I think we should just bite the bullet and sign that 18-year-old, sidearming, knuckleballing woman from Japan to strengthen the bullpen.
You know, Eri Yoshida.
It'd be brilliant:
Increased attendance? Check.
Increased merchandising? Check.
Plausible deniability when she's no better than the rest of the bullpen? Check.
Hi Rany,
re: "while they were signing hitters like they were a kid in an outfielder store, they didn’t make a single move to address their bullpen."
I don't know what you are talking about... they picked up future pen pitcher Brian Anderson at the Outfield Store. No other team saw the value there. I think that he is heading to Idaho Falls to get started. sigh...
I imagine Trey in my head like the general from Full Metal Jacket, screaming about how he loves the smell of napalm in the morning as he watches our bullpen explode while he throws fire bomb after fire bomb at the problem.

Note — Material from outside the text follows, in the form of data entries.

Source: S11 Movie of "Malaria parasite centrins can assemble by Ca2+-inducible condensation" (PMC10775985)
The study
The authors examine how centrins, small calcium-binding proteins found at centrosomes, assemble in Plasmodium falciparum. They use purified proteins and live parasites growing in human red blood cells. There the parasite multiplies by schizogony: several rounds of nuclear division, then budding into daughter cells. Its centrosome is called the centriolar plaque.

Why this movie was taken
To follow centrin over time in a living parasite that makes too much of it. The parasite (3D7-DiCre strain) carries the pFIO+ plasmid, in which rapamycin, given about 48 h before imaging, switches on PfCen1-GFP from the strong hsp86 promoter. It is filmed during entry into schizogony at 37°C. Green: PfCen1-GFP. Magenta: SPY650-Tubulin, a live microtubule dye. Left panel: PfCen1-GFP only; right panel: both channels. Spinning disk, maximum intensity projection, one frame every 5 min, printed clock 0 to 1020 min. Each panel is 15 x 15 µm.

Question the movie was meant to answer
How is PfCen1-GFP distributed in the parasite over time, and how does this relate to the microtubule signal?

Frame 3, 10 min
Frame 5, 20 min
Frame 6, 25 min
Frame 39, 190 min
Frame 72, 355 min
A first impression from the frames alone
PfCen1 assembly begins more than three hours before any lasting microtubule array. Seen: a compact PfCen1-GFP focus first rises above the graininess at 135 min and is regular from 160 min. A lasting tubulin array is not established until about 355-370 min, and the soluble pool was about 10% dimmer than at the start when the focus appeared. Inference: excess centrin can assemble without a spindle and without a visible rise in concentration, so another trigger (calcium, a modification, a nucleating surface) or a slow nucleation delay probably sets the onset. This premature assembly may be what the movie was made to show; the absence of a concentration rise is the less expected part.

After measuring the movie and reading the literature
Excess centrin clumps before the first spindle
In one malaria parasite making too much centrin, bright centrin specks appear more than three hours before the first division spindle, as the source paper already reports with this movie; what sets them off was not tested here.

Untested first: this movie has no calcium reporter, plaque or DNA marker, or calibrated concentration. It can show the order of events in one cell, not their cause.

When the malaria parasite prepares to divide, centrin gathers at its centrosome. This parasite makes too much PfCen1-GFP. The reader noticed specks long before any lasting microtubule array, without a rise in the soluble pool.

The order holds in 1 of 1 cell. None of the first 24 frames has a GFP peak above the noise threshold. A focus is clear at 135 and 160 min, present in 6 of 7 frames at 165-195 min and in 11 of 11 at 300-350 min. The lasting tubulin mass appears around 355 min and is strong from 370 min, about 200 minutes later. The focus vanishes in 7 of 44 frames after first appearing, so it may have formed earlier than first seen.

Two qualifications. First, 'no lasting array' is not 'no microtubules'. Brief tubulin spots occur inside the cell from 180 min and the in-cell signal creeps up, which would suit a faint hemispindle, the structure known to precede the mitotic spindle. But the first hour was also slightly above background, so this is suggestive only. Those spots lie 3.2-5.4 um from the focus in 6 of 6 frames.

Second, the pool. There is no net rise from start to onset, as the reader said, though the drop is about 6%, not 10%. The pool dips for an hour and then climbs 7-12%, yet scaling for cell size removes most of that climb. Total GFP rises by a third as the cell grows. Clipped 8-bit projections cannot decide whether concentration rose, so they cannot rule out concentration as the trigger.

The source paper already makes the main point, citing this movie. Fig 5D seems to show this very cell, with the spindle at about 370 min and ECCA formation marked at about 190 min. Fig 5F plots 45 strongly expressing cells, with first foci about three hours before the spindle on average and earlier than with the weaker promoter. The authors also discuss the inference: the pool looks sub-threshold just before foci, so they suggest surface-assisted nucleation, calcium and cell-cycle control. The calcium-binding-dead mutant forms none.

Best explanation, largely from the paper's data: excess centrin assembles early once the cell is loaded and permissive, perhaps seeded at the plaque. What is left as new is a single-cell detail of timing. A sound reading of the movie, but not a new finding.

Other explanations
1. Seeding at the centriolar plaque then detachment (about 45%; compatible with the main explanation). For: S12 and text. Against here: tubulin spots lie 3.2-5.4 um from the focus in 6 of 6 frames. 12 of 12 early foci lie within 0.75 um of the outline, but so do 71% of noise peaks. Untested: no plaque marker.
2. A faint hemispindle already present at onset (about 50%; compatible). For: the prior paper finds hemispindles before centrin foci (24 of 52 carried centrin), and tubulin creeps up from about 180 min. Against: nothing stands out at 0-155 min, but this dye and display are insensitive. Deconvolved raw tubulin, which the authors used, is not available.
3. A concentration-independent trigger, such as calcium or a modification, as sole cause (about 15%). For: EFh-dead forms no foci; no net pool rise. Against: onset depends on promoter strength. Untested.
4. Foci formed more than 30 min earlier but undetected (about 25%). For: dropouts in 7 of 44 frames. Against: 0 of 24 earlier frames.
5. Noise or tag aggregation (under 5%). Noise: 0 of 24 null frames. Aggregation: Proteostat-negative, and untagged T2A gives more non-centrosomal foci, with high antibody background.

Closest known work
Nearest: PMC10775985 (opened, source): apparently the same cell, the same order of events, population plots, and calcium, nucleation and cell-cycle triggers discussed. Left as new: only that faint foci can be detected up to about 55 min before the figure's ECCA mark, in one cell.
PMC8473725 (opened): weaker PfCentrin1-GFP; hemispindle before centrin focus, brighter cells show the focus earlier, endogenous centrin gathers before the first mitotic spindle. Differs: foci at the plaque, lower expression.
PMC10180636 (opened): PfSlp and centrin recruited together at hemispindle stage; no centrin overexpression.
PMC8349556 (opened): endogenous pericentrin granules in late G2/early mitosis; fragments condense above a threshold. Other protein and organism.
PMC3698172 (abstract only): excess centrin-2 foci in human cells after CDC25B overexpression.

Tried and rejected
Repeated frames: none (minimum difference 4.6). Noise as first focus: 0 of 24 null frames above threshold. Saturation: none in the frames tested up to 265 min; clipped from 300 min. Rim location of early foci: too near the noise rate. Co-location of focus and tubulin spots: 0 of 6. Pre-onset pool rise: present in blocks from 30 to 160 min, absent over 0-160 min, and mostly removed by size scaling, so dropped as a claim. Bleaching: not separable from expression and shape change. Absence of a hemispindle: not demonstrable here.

They took Chris Hayes off the DL when Gordon was upgraded. I hope he comes out strong, and they have no choice but to bring him up. Then again, he could have a sub 1 ERA and they still might not do it. Y'know, because Moore hates him.
FIRE DAYTON MOOREON!
FIRE TREY HILLMAN TOO!
well...we suck again.... its going to be a long season,
Pedro Martinez is still out there, waiting for the ball.